### What needs to be done
Find the lines below that include the word "drug" and report how many there are, with no other text.

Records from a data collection
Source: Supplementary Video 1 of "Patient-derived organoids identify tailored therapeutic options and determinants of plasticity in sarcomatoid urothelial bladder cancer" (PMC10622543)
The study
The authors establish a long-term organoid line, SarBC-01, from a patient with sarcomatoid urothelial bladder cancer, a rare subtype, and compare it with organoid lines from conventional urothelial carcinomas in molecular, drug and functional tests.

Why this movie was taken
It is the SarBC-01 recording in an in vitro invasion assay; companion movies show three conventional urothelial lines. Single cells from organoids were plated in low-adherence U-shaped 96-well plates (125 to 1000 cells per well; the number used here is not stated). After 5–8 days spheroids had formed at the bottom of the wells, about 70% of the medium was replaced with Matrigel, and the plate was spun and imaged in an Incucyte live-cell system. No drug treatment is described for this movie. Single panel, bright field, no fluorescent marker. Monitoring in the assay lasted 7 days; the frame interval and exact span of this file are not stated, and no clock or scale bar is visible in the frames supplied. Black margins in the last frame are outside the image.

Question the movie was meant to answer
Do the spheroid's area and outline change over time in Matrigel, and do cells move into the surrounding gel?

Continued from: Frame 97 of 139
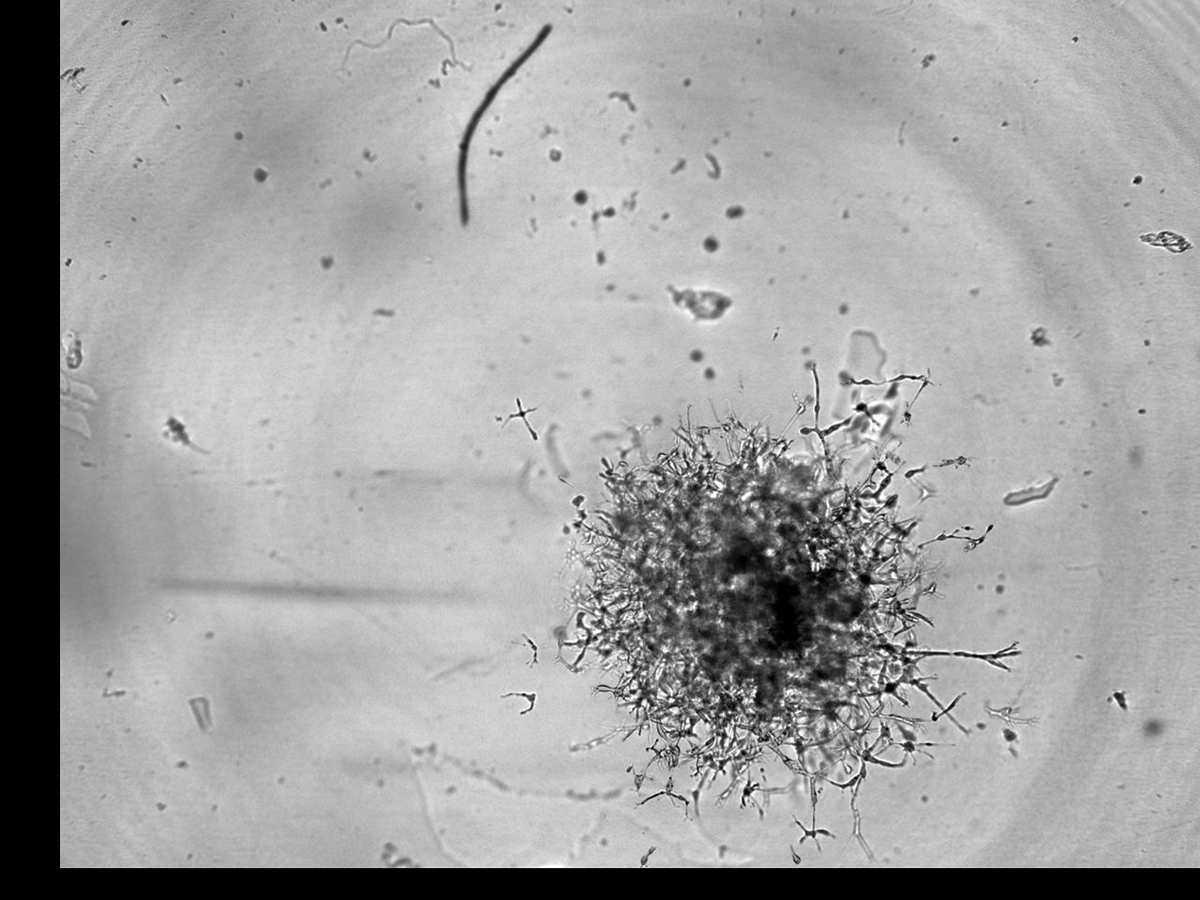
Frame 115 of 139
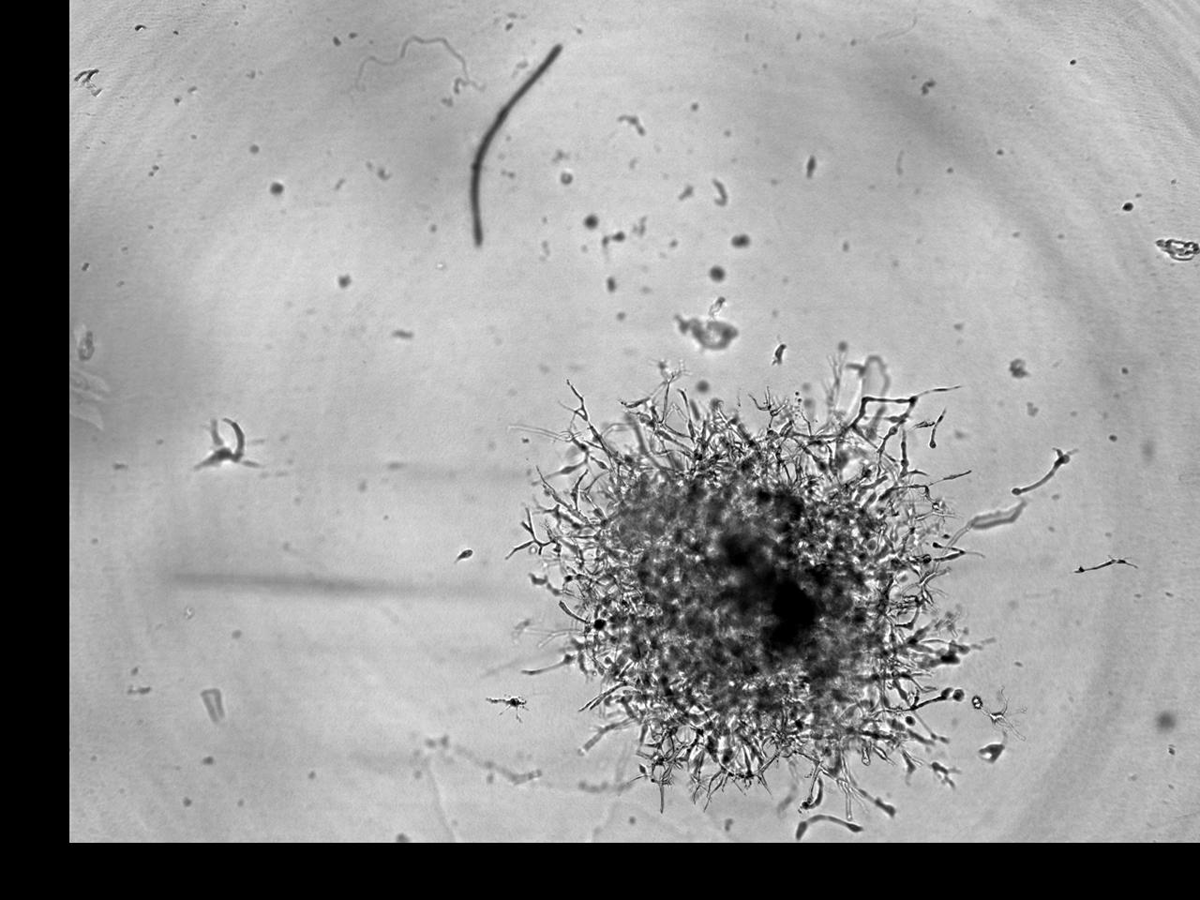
The distant cell cluster is alive and has only paused. This weakens the injury reading of its compact, granular form in the last note. It sends a process toward the spheroid, and a second body moves out along it while staying linked. Both branch widely into the gel, then pull back together into a compact, arched form. Protrusion followed by actomyosin recoil probably explains this cycle, which brings only modest net movement toward the spheroid.

The spheroid's front now advances clearly, most on the upper flank and the one facing that cluster, where radial branched spindles overtake the curved debris. The cross-shaped cell there is rejoined to the mesh, by its own movement, the advancing front or both. On the opposite flank the long forked strand is lost, while a thin spindle leaves the rim and travels quickly outward. Above it, a two-bodied chain now stands clear, perhaps two cells still attached. The elongated debris beside it is pulled inward, so outward escape and inward matrix traction continue together.

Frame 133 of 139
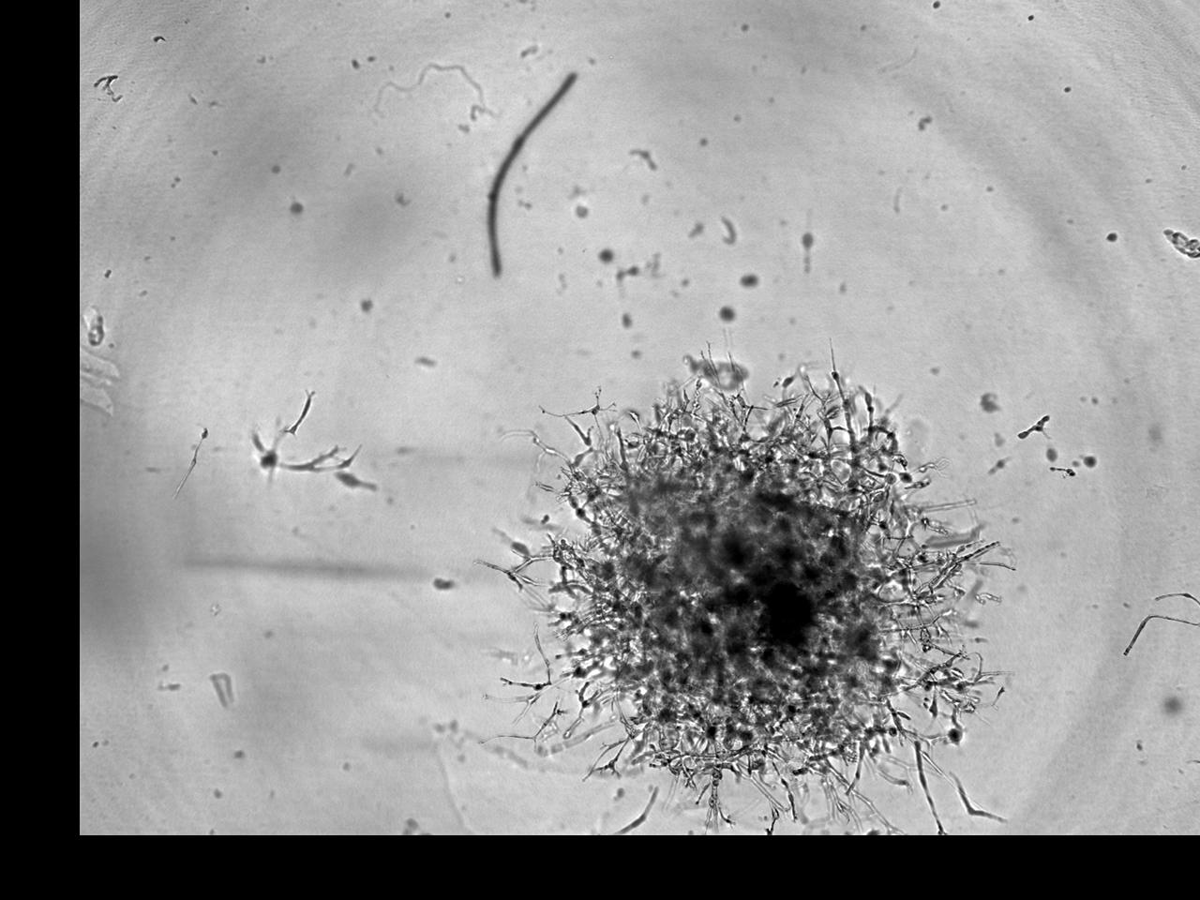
The distant SarBC-01-like cluster now disperses. It unfolds from its arch and extends a long process away from the spheroid. One upper arm shrinks into a compact, dark body at frame 122, and two small cells then emerge above the cluster and draw apart. One travels outward as a thin spindle, while the other lengthens but stays close. A branched chain still reaches toward the spheroid, so the cluster holds more than the two cells I counted earlier. Division is a likely source, and the compact stage fits it, though hidden or recruited cells are possible and no mitosis is resolved here. Weak junctions probably give way as cells pull in different directions.

On the spheroid's opposite flank, the spindle that had left the rim parts into two cells at frames 120–121. There is no rounding, so it was probably two cells in file. One becomes a long bent cell probing far out; the other turns back toward the detached chain, which stretches, then gives way to several separate short bodies, some rounded. Across the gel a small escaped cell near the cluster also rounds up at frame 121 but spreads again as one cell, so rounding alone does not prove division. Long strands also extend below the core.

The front reaches the sheet above and overtakes the elongated debris beside it, although the covered area hardly grows. Debris around the spheroid converges on it, even quite far away, consistent with a widening field of gel traction as invasion continues.

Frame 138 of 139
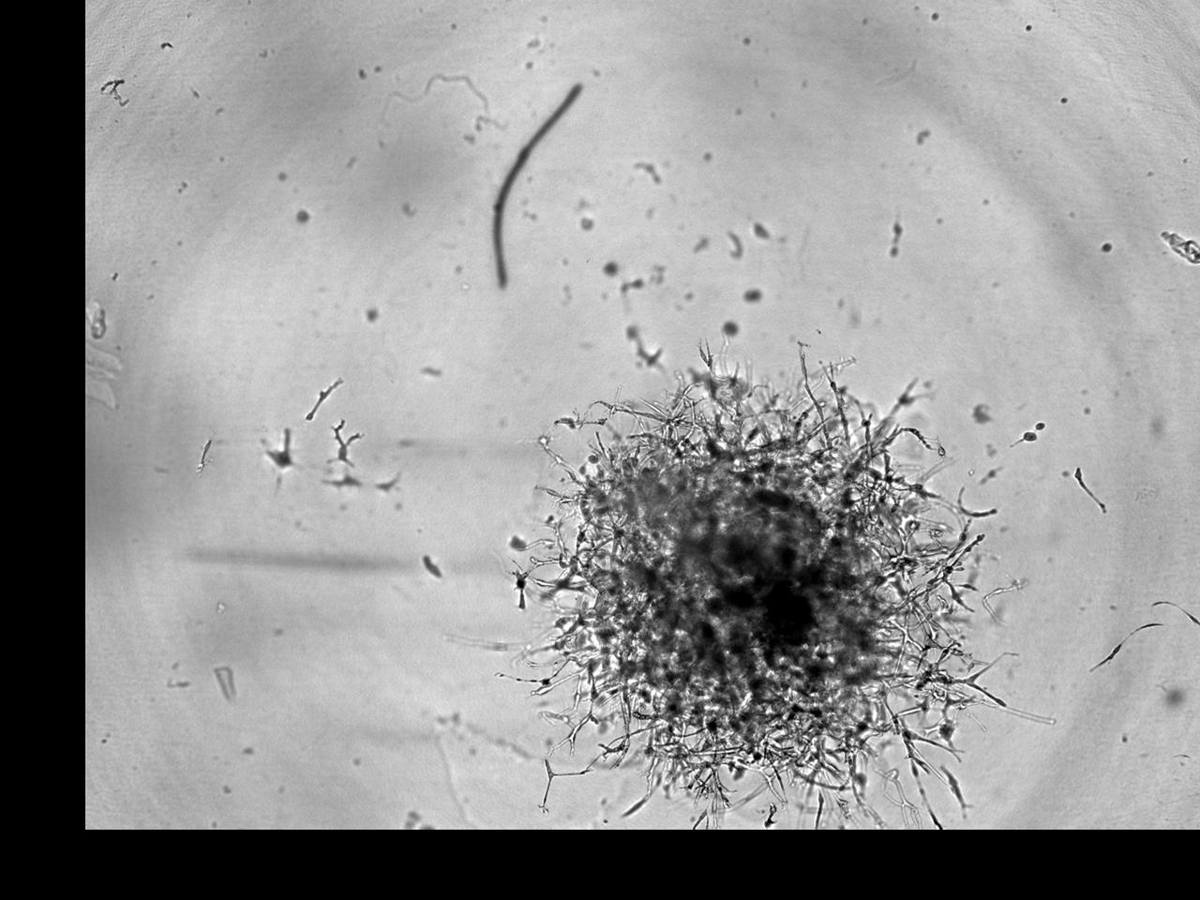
The distant SarBC-01-like cluster completes its break-up. The upper spindle loses contact first. The chain facing the spheroid then thins and parts, leaving the star-shaped cell, a small branched cell and two low, spindly bodies lying apart, though faint links could persist. Weak junctions under opposing actomyosin pull remain the likeliest cause. The outermost spindle lengthens and shortens with little net travel, so protrusion alone does not ensure movement.

Between this group and the spheroid, a compact oval body throws out a process, bends into a V and rounds up again, so it is a living, probing cell. On the nearby rim, one elongated cell also becomes compact and another becomes star-shaped; retraction is more likely than division, as no daughters appear.

Across the spheroid, a spindle beyond the rim moves outward, and the long bent cell straightens. The front changes little in extent: a long strand extends beside the core while strands below it retract, and spindles envelop the sheet above. Invasion is still active, with no sign of a plateau in cell motility.

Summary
SarBC-01 cells packed in a spheroid invade Matrigel by extending, gripping and pulling. Protrusion probably depends on actin, and retraction and gel traction on actomyosin acting through integrins; none of these molecules is labelled. No clock is shown, so times are frame numbers. At frame 1 a dense core carries a short, spiky fringe. Escape starts early: a strand tip breaks away at frames 7–8 and survives as an isolated cell. By frames 16–44 the fringe has become a branched mesh of linked cells, drawing nearby debris inward, and a further strand breaks free. Through frames 45–79 individual strands extend and retract while the front advances; some separated cells rejoin. One cell leaves the rim near frame 60, travels to a distant fibre, rounds up at frame 75 and is two cells at frame 76; by frame 97 they have reeled in the fibre. Single-cell escape becomes more frequent by frame 97, and the front advances clearly to frame 115, then slows. By frame 138 spindles radiate on all sides, separate cells lie beyond the rim and the distant cluster has dispersed. The inner mesh has thickened and darkened, suggesting that cell division accompanies migration.

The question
The movie answers both parts clearly for this one spheroid. Its area increases: the mesh, measured without most loose spindles and debris, covers about 1.8 times its starting area at frame 16, 2.8 times at frame 44, 4 times at frame 63, 5 times at frame 79, and 7 times at frames 115–138, a 2.7-fold increase in equivalent diameter. Its outline changes from a small spiky ball to a broad mesh with radial spindles. Cells enter the gel as connected strands (throughout) and as separate cells (from frame 8). The area grows by only about 2–5% after frame 115, though some lower spindles leave the view; motility continues. The movie cannot give rates per hour or apportion growth between division and migration. In the companion movie of one conventional line, UroBC-01, the spheroid grows about fourfold in area but stays a compact ball with no comparable strands. That contrast fits stronger invasion by SarBC-01, but one spheroid each is not a comparison; replicates are needed.

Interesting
1. Cells detach, and some rejoin (frames 34–39, 48–63, 97–103). Junctions may be weak but re-formable, allowing switching between collective and single-cell invasion. Confidence is moderate, because thin links may be out of focus. Test with sparse membrane labelling, three-dimensional imaging and cadherin perturbation.

2. Debris above and on both sides of the spheroid, including the distant curved fibre, moves toward it relative to fixed well marks, whereas debris around the UroBC-01 ball stays almost still. Long-range traction could remodel the gel and guide invasion. Confidence is high for local pulling and moderate at distance: approach from opposite sides argues against simple sliding, but the SarBC-01 spheroid itself shifts by over half its starting diameter relative to the well marks, so gel sliding or settling may contribute. Test with embedded beads, cell-free gels and myosin inhibition.

3. An escaped cell divides far from the spheroid and gives rise to a contractile group that later disperses (frames 60–138). Isolated cells may survive, divide and seed new invasion. Confidence is high for motility and for the division at frames 75–76, where rounding is followed at once by two bodies, but only moderate that later cells in the group are its descendants. Test with nuclear-reporter lineage tracking and shorter frame intervals.

### Solution to this task
2